Route 92 report just a mouse click away

Public can get electronic copy  of 1,200-page document

BY CHARLES W. KIM
Staff Writer
North-South Brunswick Sentinel, May 6, 2004

SOUTH BRUNSWICK — The U.S Army Corps of Engineers’ report on Route 92 is available online.

An electronic version of the corps’ Draft Environmental Impact Study (DEIS) regarding the Turnpike Authority’s controversial $400 million road project is available to the public on the Township’s Web site.

Residents can download a copy of the 1,200-page report at http://www.twp.south-brunswick.nj.us.

The report is available in a PDF format, which can be read by the Adobe Acrobat Reader program, which can also be downloaded at the site.

The report is also available in paper form at the South Brunswick Library.

A public hearing on the report is scheduled for May 20 at the Princeton Radisson Hotel at Route 1 and Ridge Road in South Brunswick.

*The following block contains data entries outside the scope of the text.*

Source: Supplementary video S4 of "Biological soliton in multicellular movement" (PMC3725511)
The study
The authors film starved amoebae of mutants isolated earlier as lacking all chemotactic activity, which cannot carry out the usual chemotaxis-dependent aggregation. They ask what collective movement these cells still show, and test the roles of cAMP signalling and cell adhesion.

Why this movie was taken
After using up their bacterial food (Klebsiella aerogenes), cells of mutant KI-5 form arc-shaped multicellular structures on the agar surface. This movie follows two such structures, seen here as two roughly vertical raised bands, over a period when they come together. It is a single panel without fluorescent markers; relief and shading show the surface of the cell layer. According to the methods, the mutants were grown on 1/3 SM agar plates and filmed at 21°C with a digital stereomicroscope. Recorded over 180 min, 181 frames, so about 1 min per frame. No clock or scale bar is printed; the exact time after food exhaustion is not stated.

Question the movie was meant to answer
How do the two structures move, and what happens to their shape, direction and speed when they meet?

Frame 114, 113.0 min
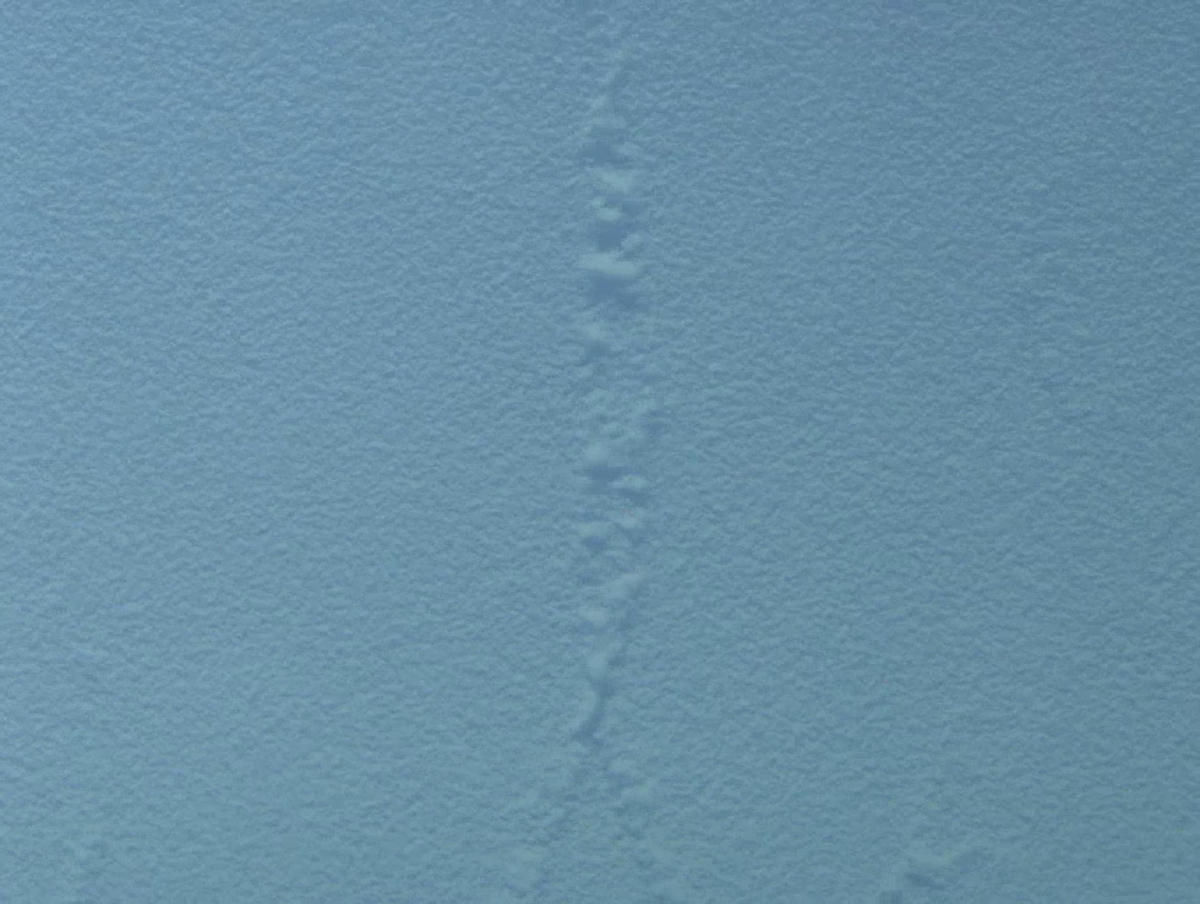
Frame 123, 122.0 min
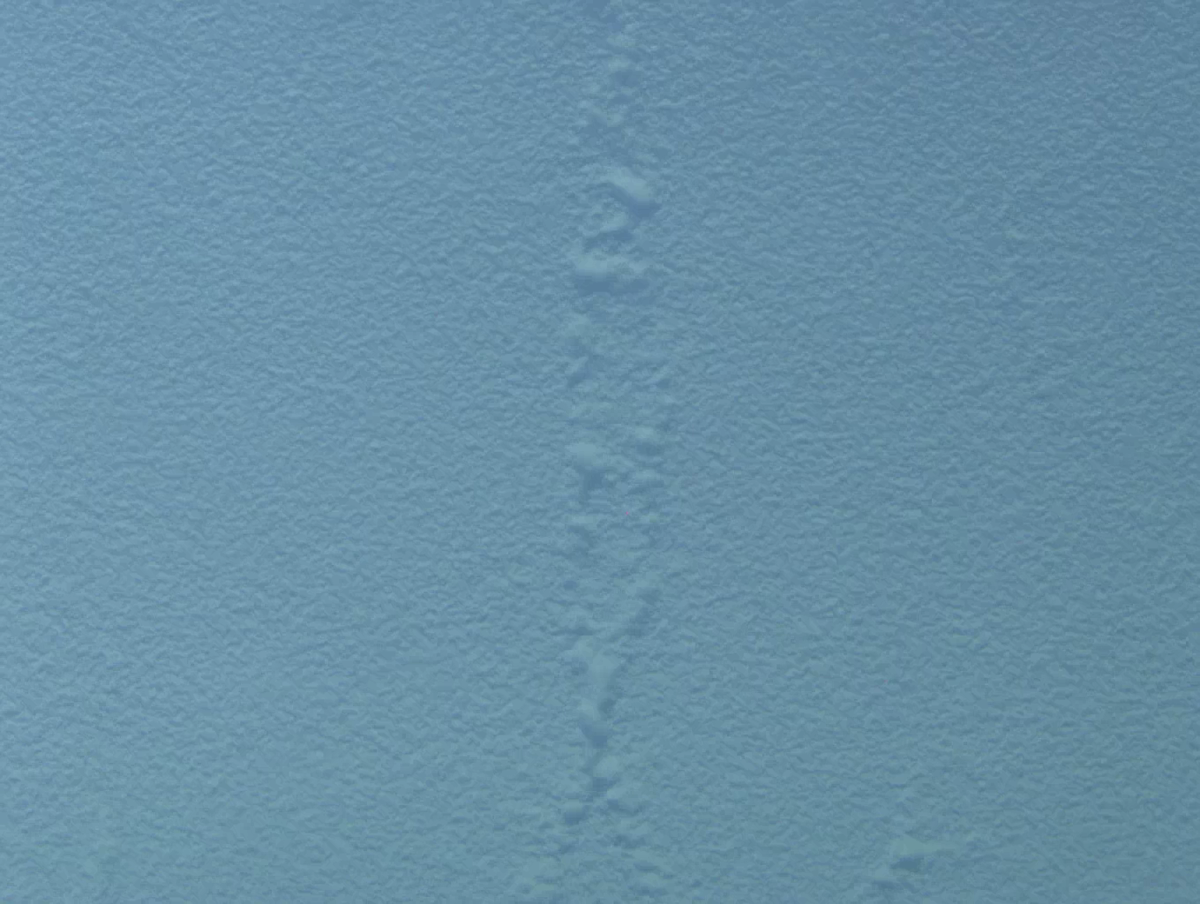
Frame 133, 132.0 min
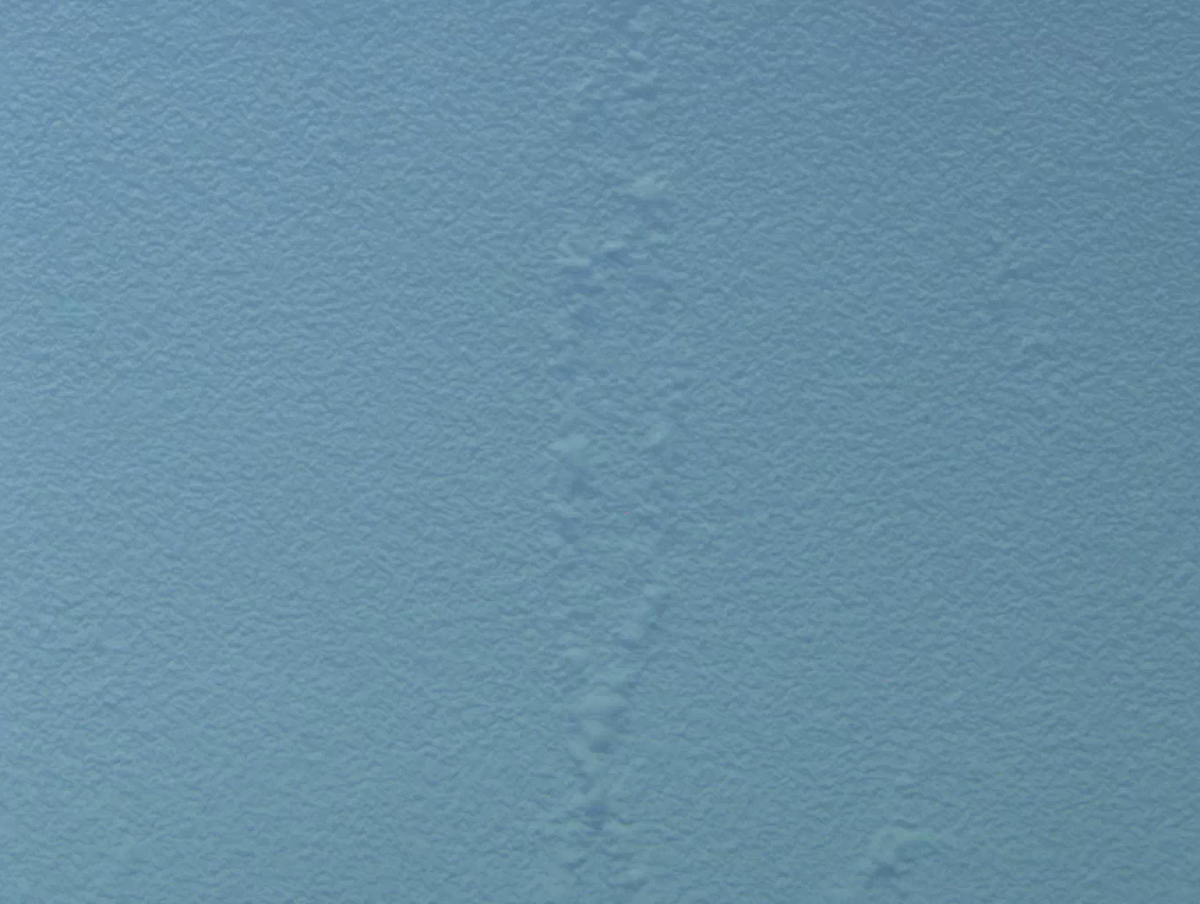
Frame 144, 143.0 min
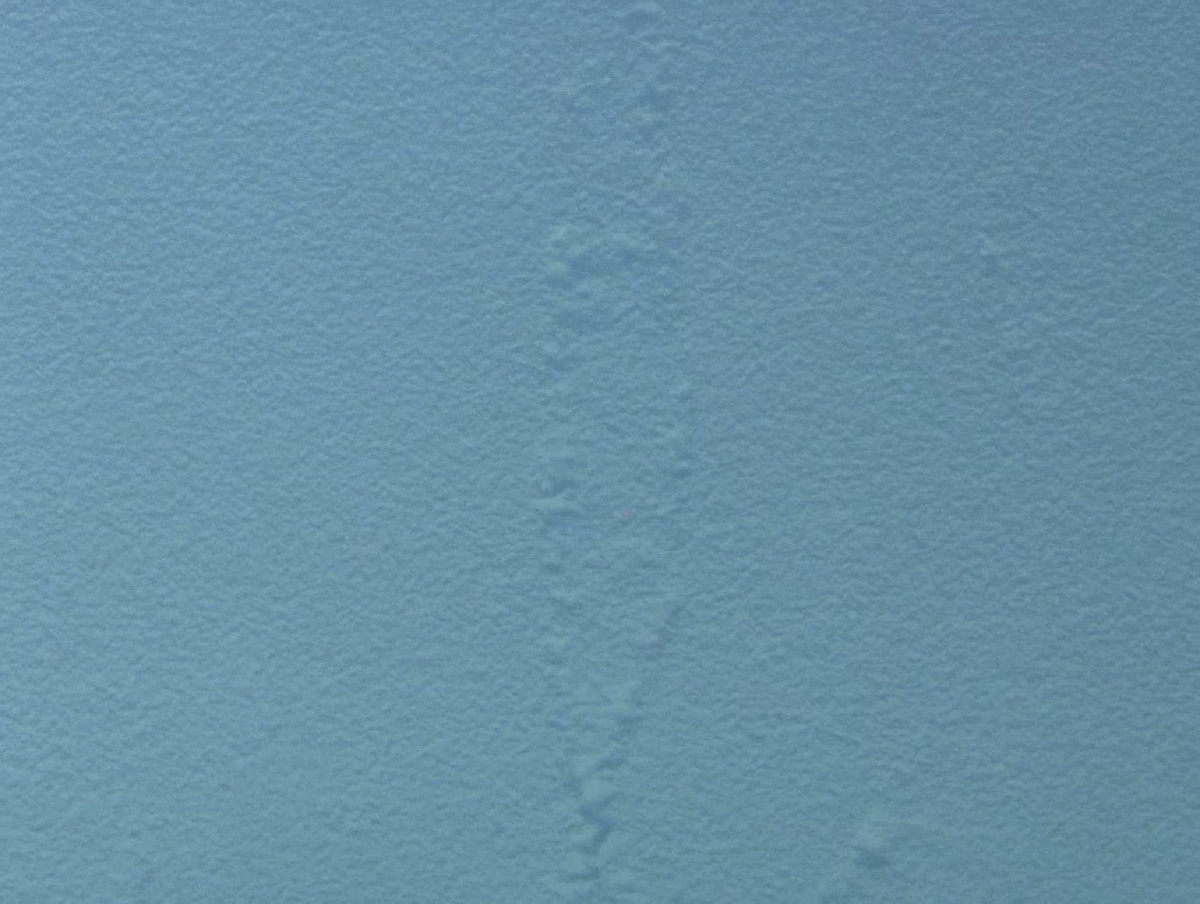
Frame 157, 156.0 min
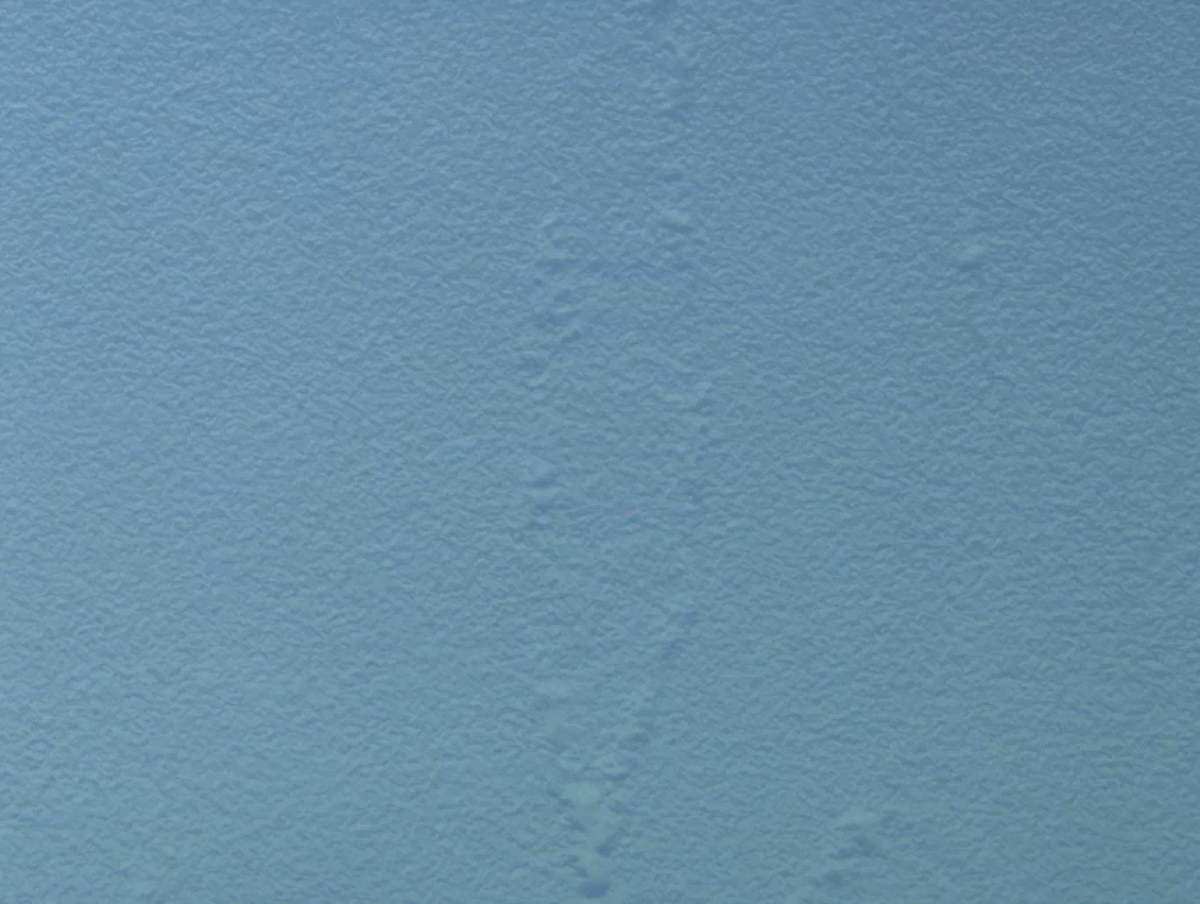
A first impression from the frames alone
A bridge stretches several-fold between the separating rows without visibly holding them back. Seen: clusters lying across the line open into a loop, then an arched ridge, then by about 154 min a thin, nearly straight line spanning both rows, before flattening. It lasts for roughly 35-40 min while the rows move well apart. Neither row is clearly indented toward the other where the bridge attaches. Inference: an elastic, load-bearing adhesive link should drag the rows inward locally. A bridge that lengthens without that effect behaves more like a stream of cells fed from both ends, or a file of followers trailing from each row, or a line of cells left in the wake. This refines the notes' idea that adhesion delays separation there.

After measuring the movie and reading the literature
A short-lived ridge between two parting cell bands
In one filmed collision between two bands of crawling slime-mould cells, a ridge spanned the gap for about 40 minutes while the bands moved apart; whether it held them back slightly is not settled, and it is probably cells from a merged clump streaming off in two directions.

The first reader saw a bridge between two parting bands of non-chemotactic Dictyostelium cells, stretching several-fold without holding them back, and read it as a stream or trail and not an elastic link. Two parts of that did not survive. The bridge is not shown to be one stretching object, and the absence of drag is unsettled. Everything rests on 1 ridge in 1 collision.

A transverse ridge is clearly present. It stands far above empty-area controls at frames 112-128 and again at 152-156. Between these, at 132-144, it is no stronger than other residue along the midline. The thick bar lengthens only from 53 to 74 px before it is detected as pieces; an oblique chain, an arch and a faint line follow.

The corps took on the study after the U.S. Environmental Protection Agency objected to the N.J. Turnpike Authority’s project in 1998.

The project would build a 6.7-mile toll road, connecting interchange 8A of the turnpike to Route 1 in South Brunswick.

The draft report looks at several alternatives to the road, as well as the "preferred alignment" through South Brunswick.

The report states that 12.03 acres of land would be permanently filled for the project, and another 2.9 acres would be filled during construction of the road.

In addition to studying the road’s construction, the report also looked at intersections in the region that Route 92 is believed will benefit.

The EPA objected in 1998 to the state Department of Environmental Protection’s issuing a permit to fill 12 acres of wetlands to build the road.

Under section 404 of the Federal Clean Water Act, New Jersey is one of two states allowed to issue these permits. The EPA, however, can object to a project based on the number of acres to be filled. It exercised that objection in September 1998, sending the application to the Army Corps for a decision.

The corps held a public hearing in 1999 to determine what should be included in the report. The day of the hearing, the DEP issued a permit to the turnpike. That permit, good for five years, expired at the end of last month.

The authority said that it will apply for another permit.